When airplanes are AOA, I think about the missed opportunities for our members. It really breaks my heart. Darrin and his team are working 24/7 to keep our birds sky worthy for our aviatiors.When the two met, they agreed that in addition to a culture of fun and acceptance, safety and availability of aircraft were more important than inexpensive pricing and to that end were concerned with the maintenance of club aircraft. Maintaining club aircraft is one of the challenges of flying clubs; aircraft often get into a queue waiting at maintenance shops and then are not available to members. Meek and Webb met A&P/IA Darrin Rimbey at a local aviation shop and the U.S. Marine Corps veteran is tailormade for the fun-loving group. The group co-founded the Flywyld maintenance shop in a hangar at Manassas Regional Airport.
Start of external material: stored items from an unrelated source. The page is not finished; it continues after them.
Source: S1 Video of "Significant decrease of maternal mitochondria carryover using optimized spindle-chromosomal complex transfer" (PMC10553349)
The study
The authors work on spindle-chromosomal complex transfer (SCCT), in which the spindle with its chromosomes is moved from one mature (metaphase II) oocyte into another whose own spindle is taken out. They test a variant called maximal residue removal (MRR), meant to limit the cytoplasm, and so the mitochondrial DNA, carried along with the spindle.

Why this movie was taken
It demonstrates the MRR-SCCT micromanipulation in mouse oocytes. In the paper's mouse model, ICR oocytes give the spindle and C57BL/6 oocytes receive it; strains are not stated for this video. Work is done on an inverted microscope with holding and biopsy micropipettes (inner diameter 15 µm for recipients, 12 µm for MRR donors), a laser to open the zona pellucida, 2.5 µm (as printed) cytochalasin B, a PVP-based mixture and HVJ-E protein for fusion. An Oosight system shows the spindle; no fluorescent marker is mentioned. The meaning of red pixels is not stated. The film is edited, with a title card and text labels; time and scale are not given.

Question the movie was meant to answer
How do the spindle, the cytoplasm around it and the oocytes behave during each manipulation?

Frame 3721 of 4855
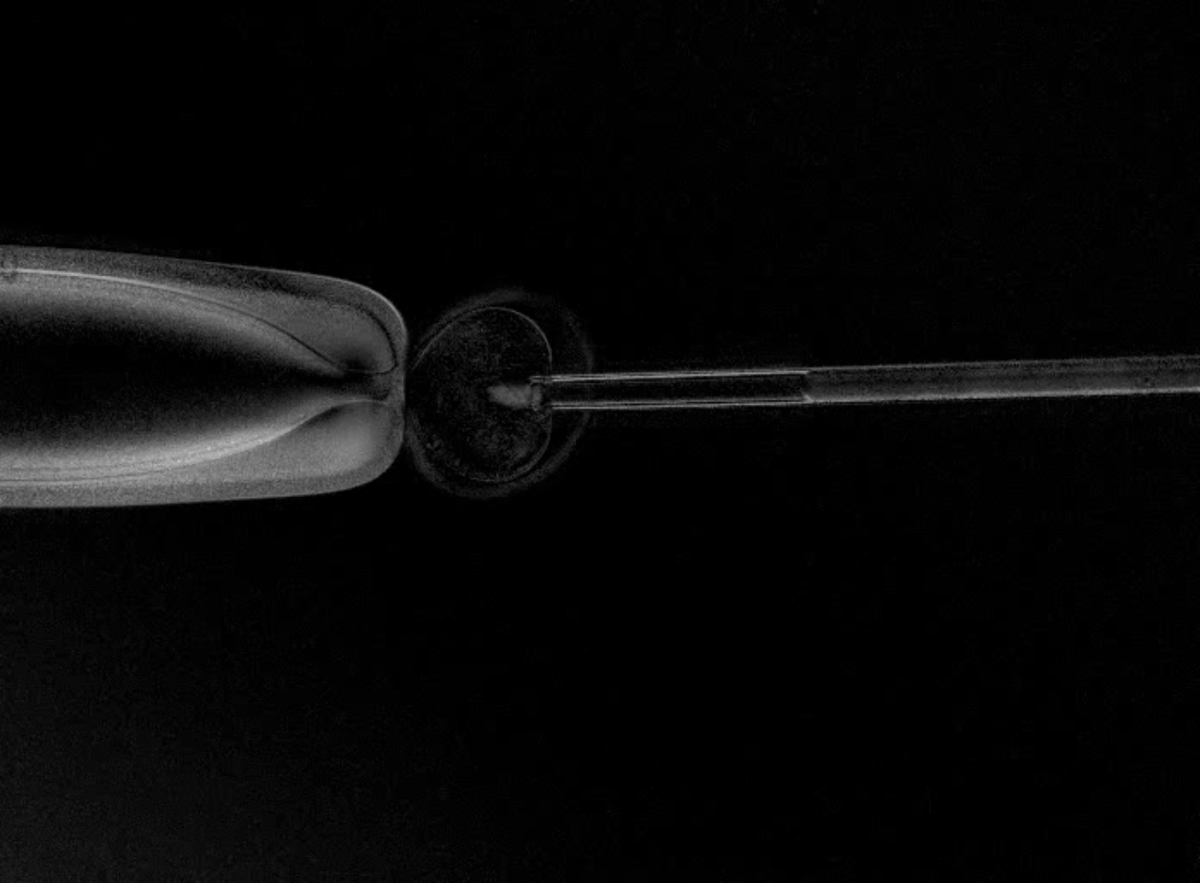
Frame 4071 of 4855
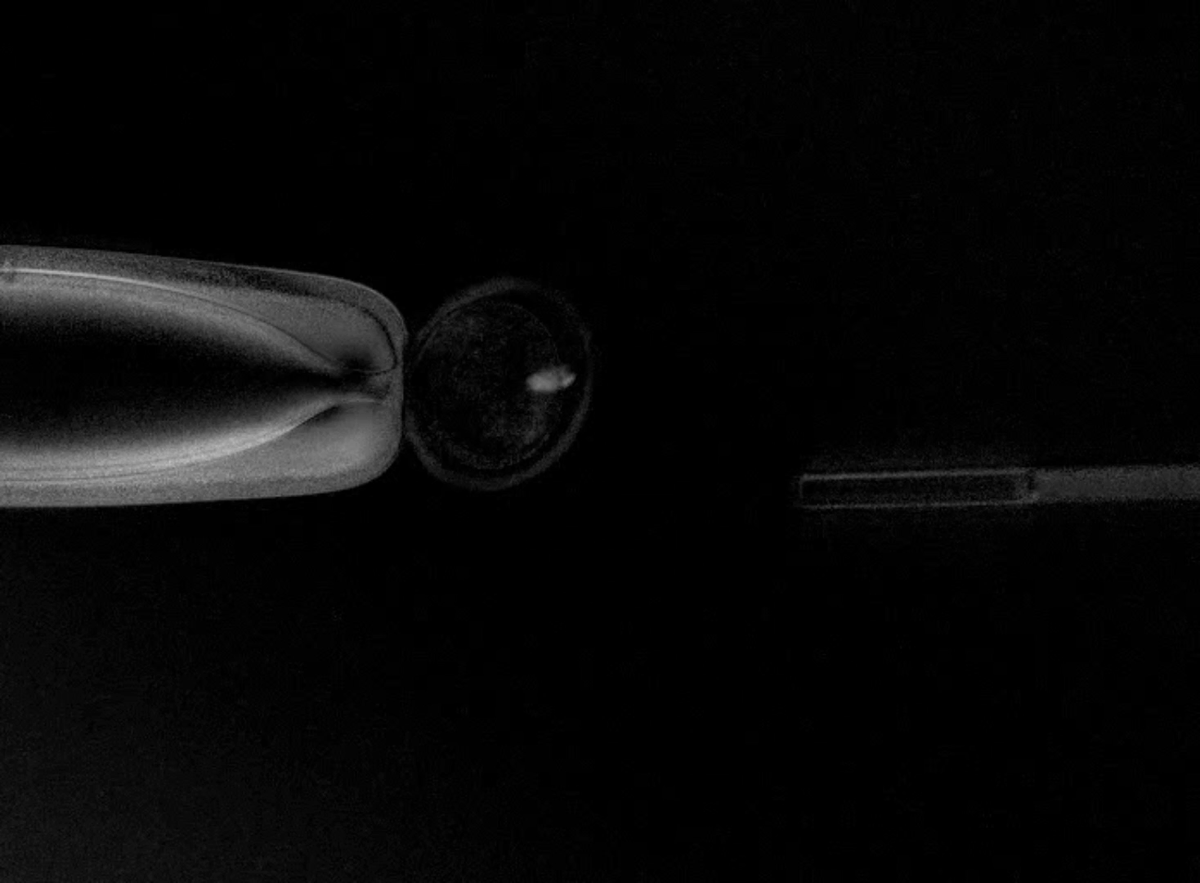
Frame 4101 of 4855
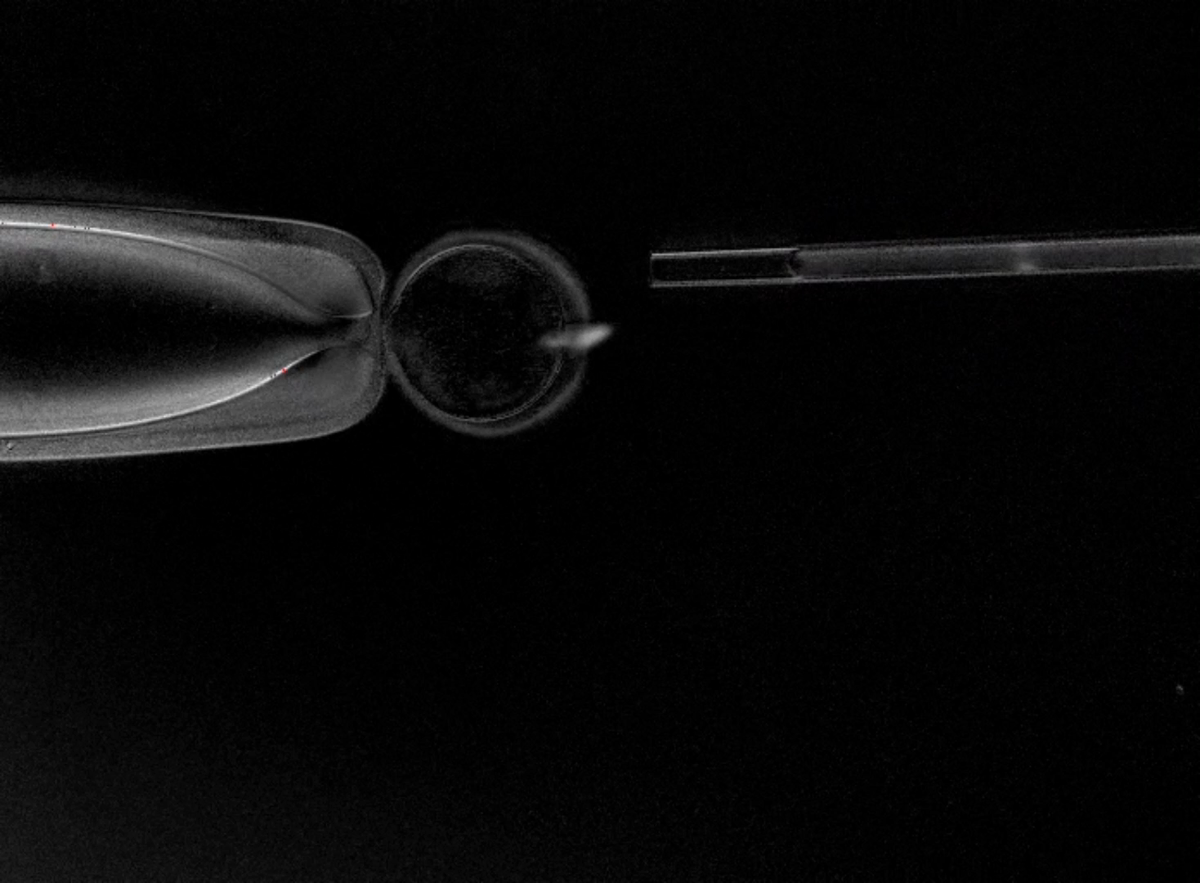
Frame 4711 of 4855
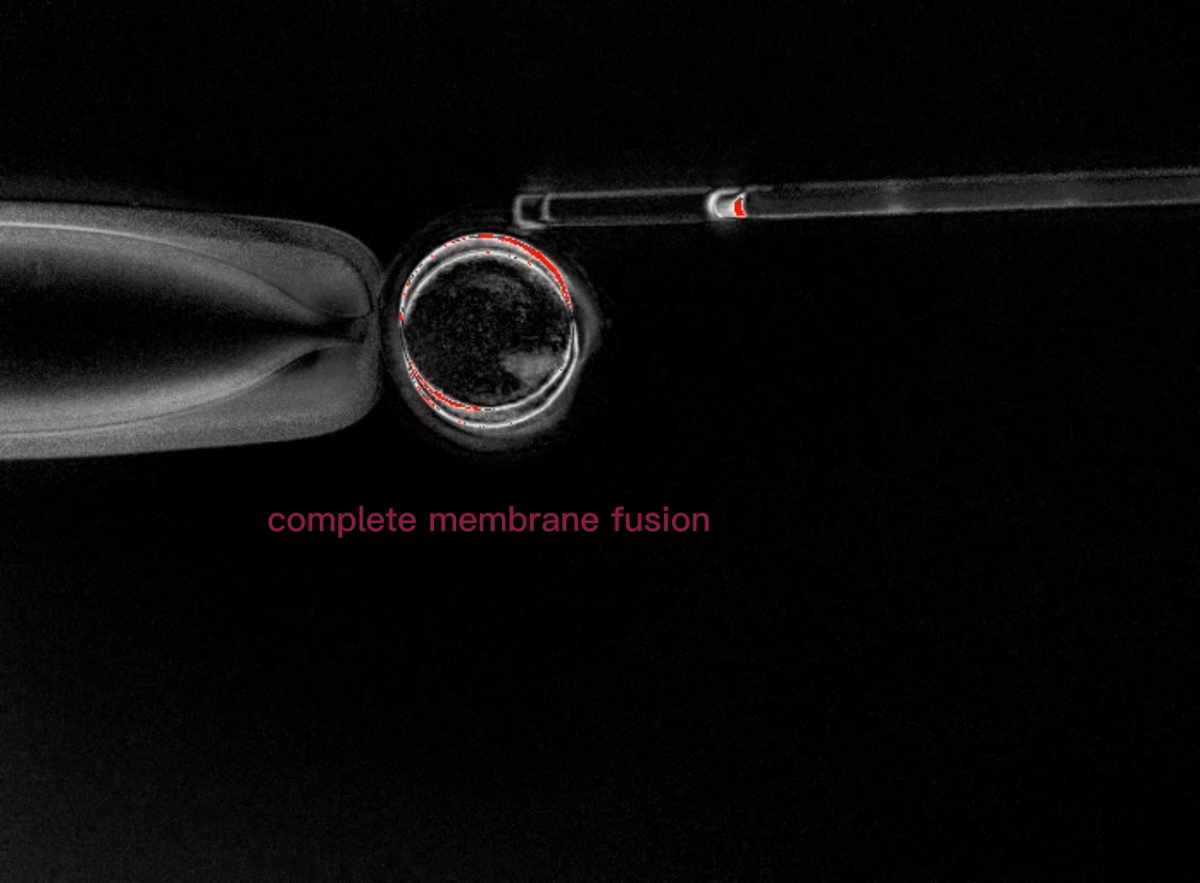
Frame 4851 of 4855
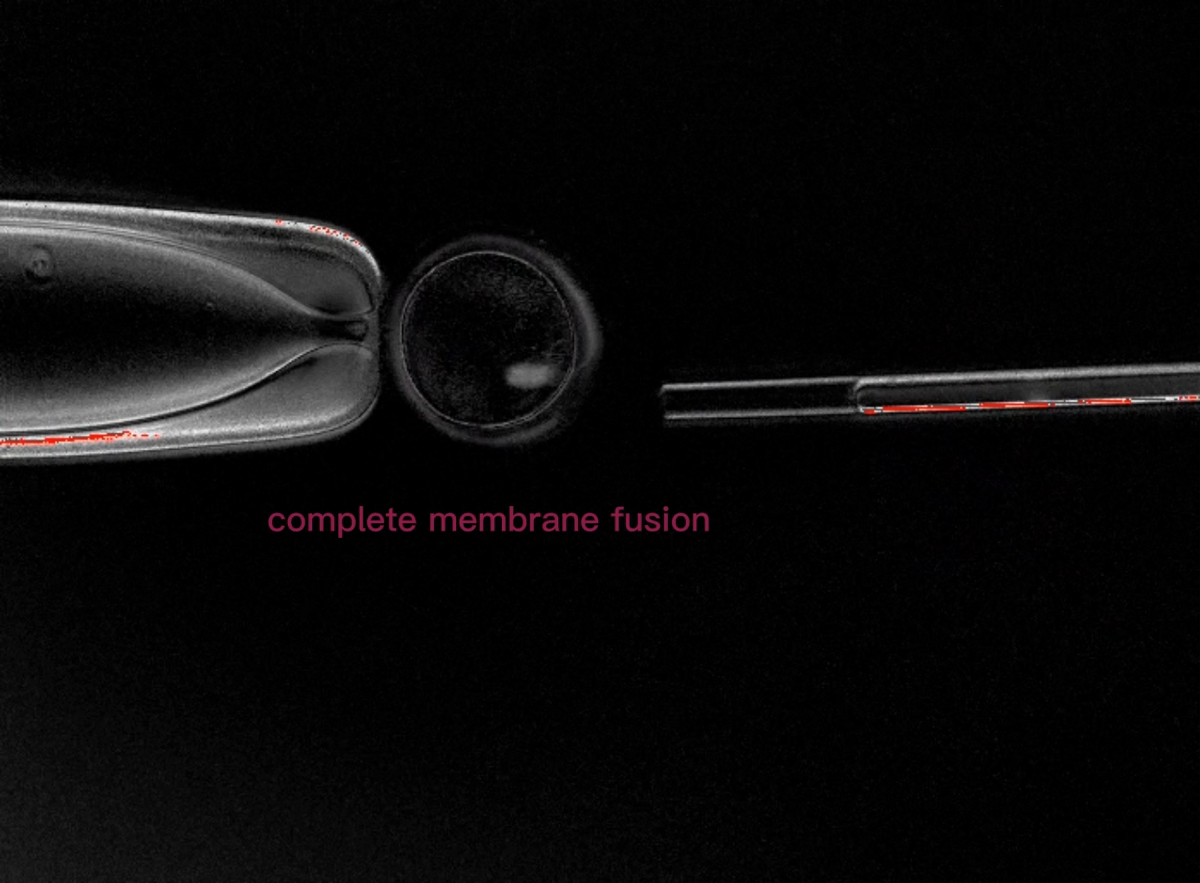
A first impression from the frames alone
The spindle enters the recipient lengthwise, tilting and becoming shorter and plumper, with no pipette pushing. Seen: a long birefringent body, partly outside the zona, moves inward by about one spindle length over a series of clips and ends as a shorter, plumper oval inside the cell outline. The pipette stands clear throughout. Known: HVJ-E can merge apposed membranes, and fusion alone opens a pore but need not carry a stiff spindle a full length inward. Inference: membrane tension in the small karyoplast, squeezing by the zona, or pulling by the ooplasm drives entry after the pore opens. The shape change suggests release of a squeeze on the spindle. Fusion from one end would make the pore widen around a spindle pole, an unusual geometry for cell fusion.

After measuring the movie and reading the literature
Transferred spindle slides into the egg without pushing
In the one mouse egg filmed, a transplanted chromosome-carrying spindle slid end-first through the egg's shell and membrane with no pipette touching it in any frame examined, swung round, and looked shorter and wider once inside.

This rests on one entry in one egg. The cause of the movement and the moment of fusion cannot be tested here: the film has no dyes, time stamps or depth.

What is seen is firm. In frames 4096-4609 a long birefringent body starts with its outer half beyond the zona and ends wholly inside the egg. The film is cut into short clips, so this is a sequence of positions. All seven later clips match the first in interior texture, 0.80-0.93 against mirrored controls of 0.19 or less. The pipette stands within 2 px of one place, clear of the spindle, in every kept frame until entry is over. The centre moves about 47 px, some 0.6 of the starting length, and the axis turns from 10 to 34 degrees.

“Those of us who own and lease the aircraft to the club absolutely love knowing our sky machines are making smiles and unforgettable memories,” said Meek. “When airplanes are AOG, I think about the missed opportunities for our members. It truly breaks my heart. Darrin and his team are working 24/7 to keep our birds sky worthy for our aviators.”
A recent experience showed that value: Webb was to take one of the club’s student pilots (they accept just a few) up for his check flight, but the aircraft was displaying issues that concerned Webb. He asked Rimbey’s team to quickly look at the airplane. Within 20 minutes the minor squawk was addressed, and the aircraft was airworthy. “And he [the student] passed,” Webb said.
“Although our priority is servicing our club aircraft, we are booked solid with work from other general aviation customers,” said Rimbey. “We do our very best to keep the club aircraft airworthy; sometimes that is not always possible. My least favorite part is having to inform the members that the aircraft may not be airworthy for a period of time.”
“My favorite part of the club has been meeting each member as they consider joining. I love sharing Flywyld’s vision and seeing eyes light up when they realize that, yes, they want more from a club than just cheap flying,” said Webb. “We may not be for everyone, but we certainly are a destination for passionate pilots who are looking to share their love of aviation with others. Witnessing those moments when we come together, share a great flying experience, and learn from each other is very rewarding.”